Imaginal discs contain the building blocks of the adult insect form: wings, legs, antennae, etc. They form during embryonic development and remain dormant during the larval stage. During pupal development, they survive larval tissue degeneration and begin to rapidly divide and form the adult structures. Each imaginal disc is responsible for forming a different adult structure, and within a few days or weeks, the adult emerges, wings and all.
By all accounts, memories and associative behaviors should not persist after metamorphosis. In 2023, an extensive study following the brain activity of fruit flies during metamorphosis showed that, while some neurons were retained, all neural pathways were broken and reformed, essentially giving the flies brand-new brains. Even simple associative memories (those formed through classical conditioning) could not survive a total rewiring.
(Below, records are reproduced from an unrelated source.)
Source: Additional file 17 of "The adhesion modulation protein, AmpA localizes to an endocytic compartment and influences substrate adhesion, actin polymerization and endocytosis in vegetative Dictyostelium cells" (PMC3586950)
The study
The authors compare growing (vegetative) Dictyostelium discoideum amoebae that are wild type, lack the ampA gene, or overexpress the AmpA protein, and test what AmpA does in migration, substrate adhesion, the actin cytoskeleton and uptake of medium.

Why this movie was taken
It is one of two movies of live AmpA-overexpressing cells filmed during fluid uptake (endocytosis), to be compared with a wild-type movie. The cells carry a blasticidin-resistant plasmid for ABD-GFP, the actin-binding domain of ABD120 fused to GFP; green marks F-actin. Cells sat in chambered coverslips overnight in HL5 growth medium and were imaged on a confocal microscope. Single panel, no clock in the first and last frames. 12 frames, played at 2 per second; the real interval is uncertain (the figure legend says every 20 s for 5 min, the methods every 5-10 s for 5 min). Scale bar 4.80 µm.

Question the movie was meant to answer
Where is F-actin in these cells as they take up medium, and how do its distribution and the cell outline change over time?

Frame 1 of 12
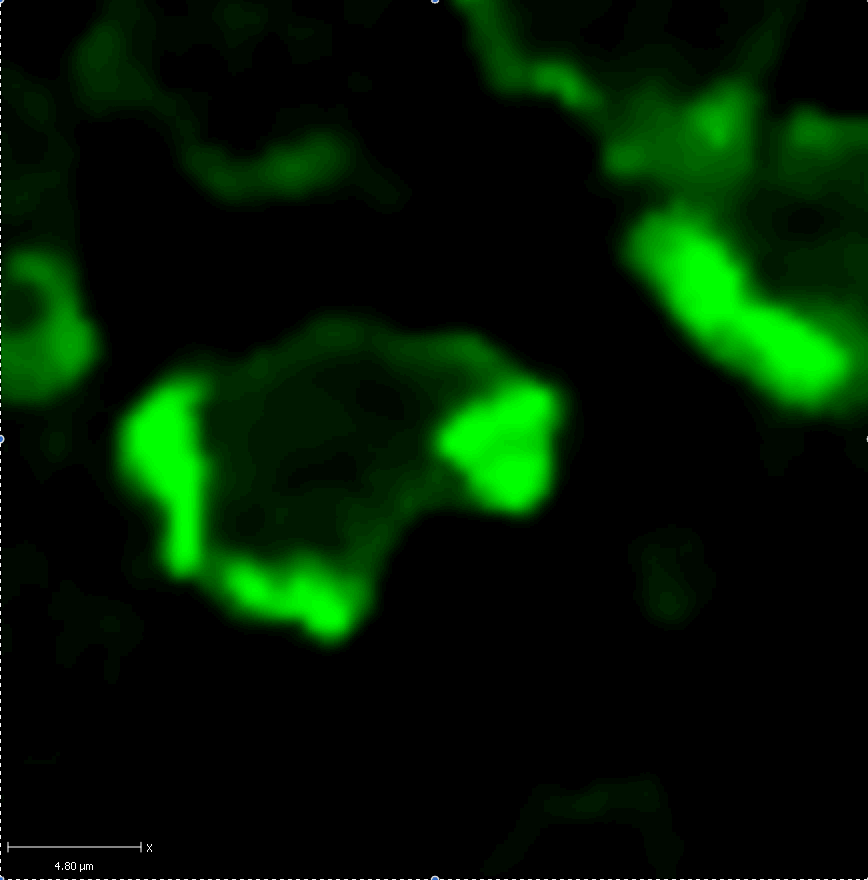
These are growing *Dictyostelium* amoebae, crawling cells that feed on liquid medium. In axenic strains most fluid enters by macropinocytosis: Arp2/3-driven actin pushes the membrane out as a cup-shaped ruffle, the rim closes over a gulp of medium, and the vesicle keeps its actin coat for only some seconds (PMC7616836). The same branched actin drives pseudopods, while a thinner, myosin II-containing cortex holds the remaining surface. ABD-GFP binds filaments, so its signal reports where F-actin is concentrated. The experiment asks whether excess AmpA, a secreted protein, changes where and how persistently these cells assemble actin as they take up medium.

The central cell, about 16 µm across, already divides its edge into several separate actin domains. It has three dense F-actin patches, on its left, lower and right edges, joined by a faint cortex around a dim cytoplasm. The right patch is a thick, blunt lobe, and the membrane between it and the lower patch is concave and actin-poor, which suggests two separate protrusions with a thin, probably taut, cortex stretched between them. The neighbour at upper right carries a band roughly 9 µm long along one edge. At the left margin, a ring of F-actin encloses a dark centre, possibly a cup or new macropinosome, but one optical section without a fluid marker cannot show uptake.

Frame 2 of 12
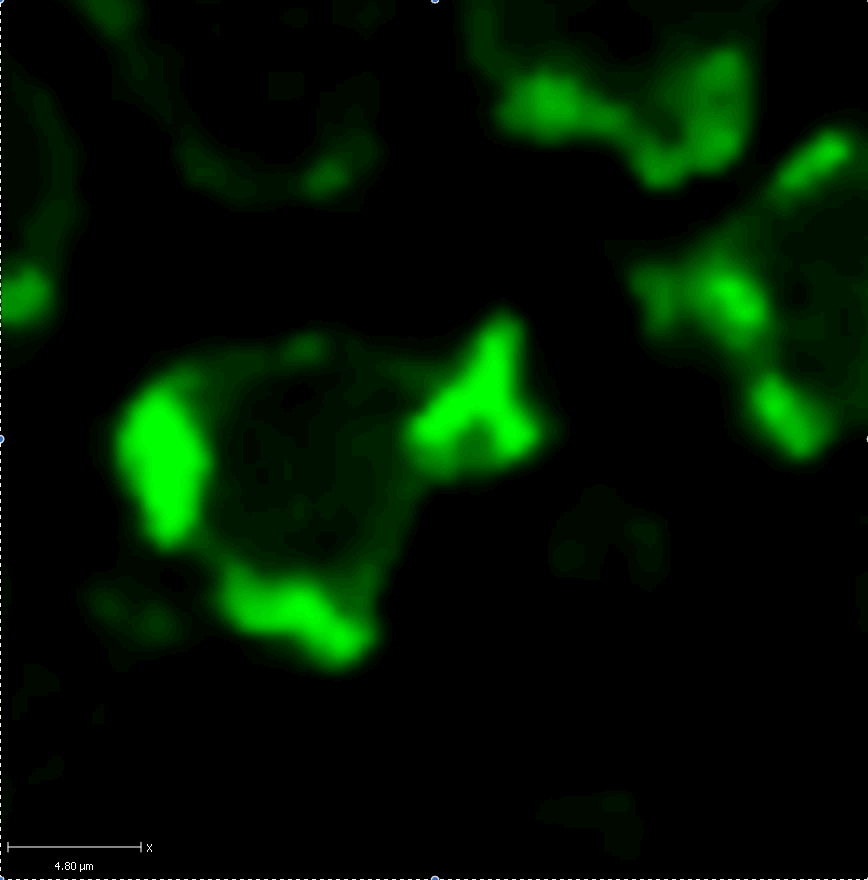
The central cell rebuilds its right-hand protrusion while keeping the other two, so its actin domains turn over independently. The blunt right lobe becomes a fork: one arm extends about 2 µm upward, while the lower side draws in and a dimmer pocket opens between the branches. New filaments probably assemble at the arm's tip while older network is dismantled behind it. The fork could be a ruffle or a cup cut in section; nothing shows it closing. The left patch shortens and thickens in place, and the lower patch moves slightly outward, so both persist for at least one interval.

The right-hand neighbour loses its continuous F-actin band, which breaks into weaker, separate patches as most of that edge withdraws, leaving a dim stub. Net disassembly with cortical contraction would explain this, though a focal shift could contribute. The cell above it gains F-actin around a notch, possibly a forming cup. The ring at the left margin is now a single patch, so its fate as a macropinosome remains unresolved.

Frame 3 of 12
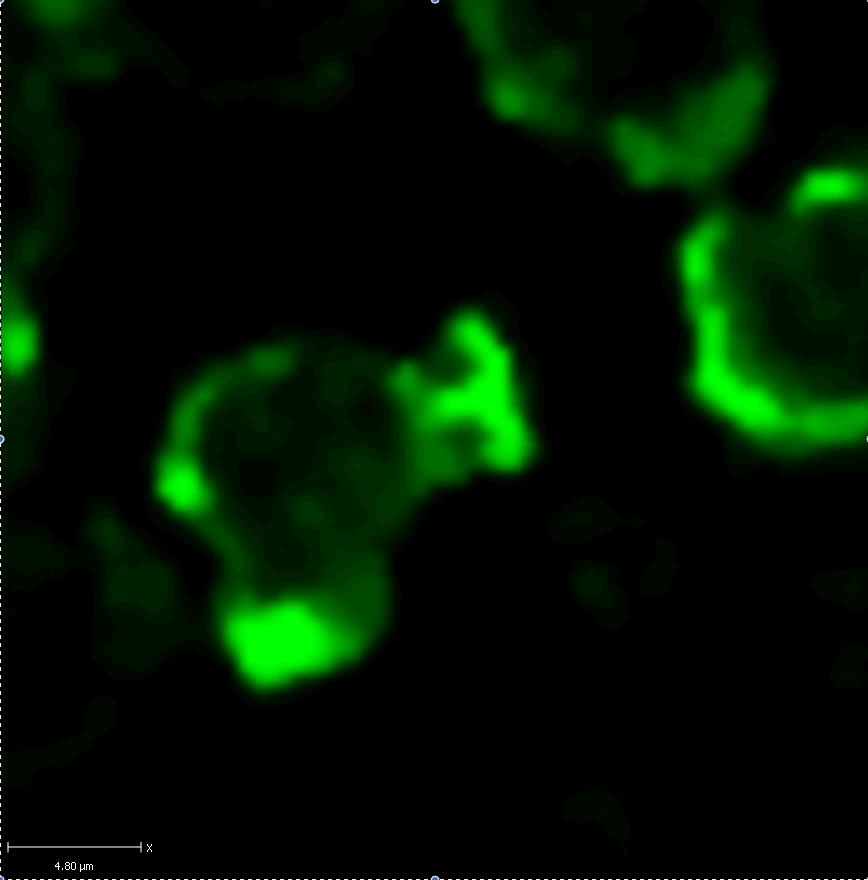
The central cell shuts down its left actin domain while pushing out its lower one. On the left, the thick patch collapses to a small spot and a thin cortical arc, losing about four fifths of its dense F-actin as that edge draws in 1.5-2 µm; this is expected if Arp2/3 assembly there stops, the network disassembles and the cortex contracts. The lower patch condenses into a dense cap on a broadening lobe that advances about 1.5 µm. Its gain is far smaller than the left side's loss and the right domain gains nothing, so the cell's dense F-actin falls overall. That looks more like net disassembly than a simple transfer between domains, though much of the signal is saturated and one section misses actin above and below.

The right protrusion stops advancing but spreads sideways: its distal F-actin forms a bar about 5.5 µm long, joined to the body by a stalk with a dim pocket on each side. That fits folded ruffles or adjoining cups in section; neither pocket has visibly sealed.

The right-hand neighbour regains a nearly continuous F-actin rim and rounds outward, so its earlier loss was brief, or partly a focal shift. In the cell above, the notch blurs and dims without leaving a recognisable vesicle.

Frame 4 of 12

However, previous studies indicate that insects with more complex nervous systems, like bees and butterflies, do retain associative memories after metamorphosis. In a 2008 study, tobacco hornworm moths avoided negative stimuli they were exposed to as larvae.
Additionally, butterflies and other insects will lay eggs on plants they matured on as larvae despite no longer utilizing those plants as food sources. “[O]ne wonders how these two types of observations relate,” says James Truman, professor emeritus at the University of Washington and principal investigator in the 2023 study. He suggests that these neural shuffles could look different in other insect species and other parts of the insect brain. “The challenge is in trying to find out the nature and extent of these effects.”
There is still plenty of work to be done in regards to the insect brain, how it forms memories, and how those memories persist despite goo-ification. But as scientists try to untangle the complex web of neurons and how they communicate and reorganize, just remember: If you insult a caterpillar, it might remember the slight when it’s a butterfly.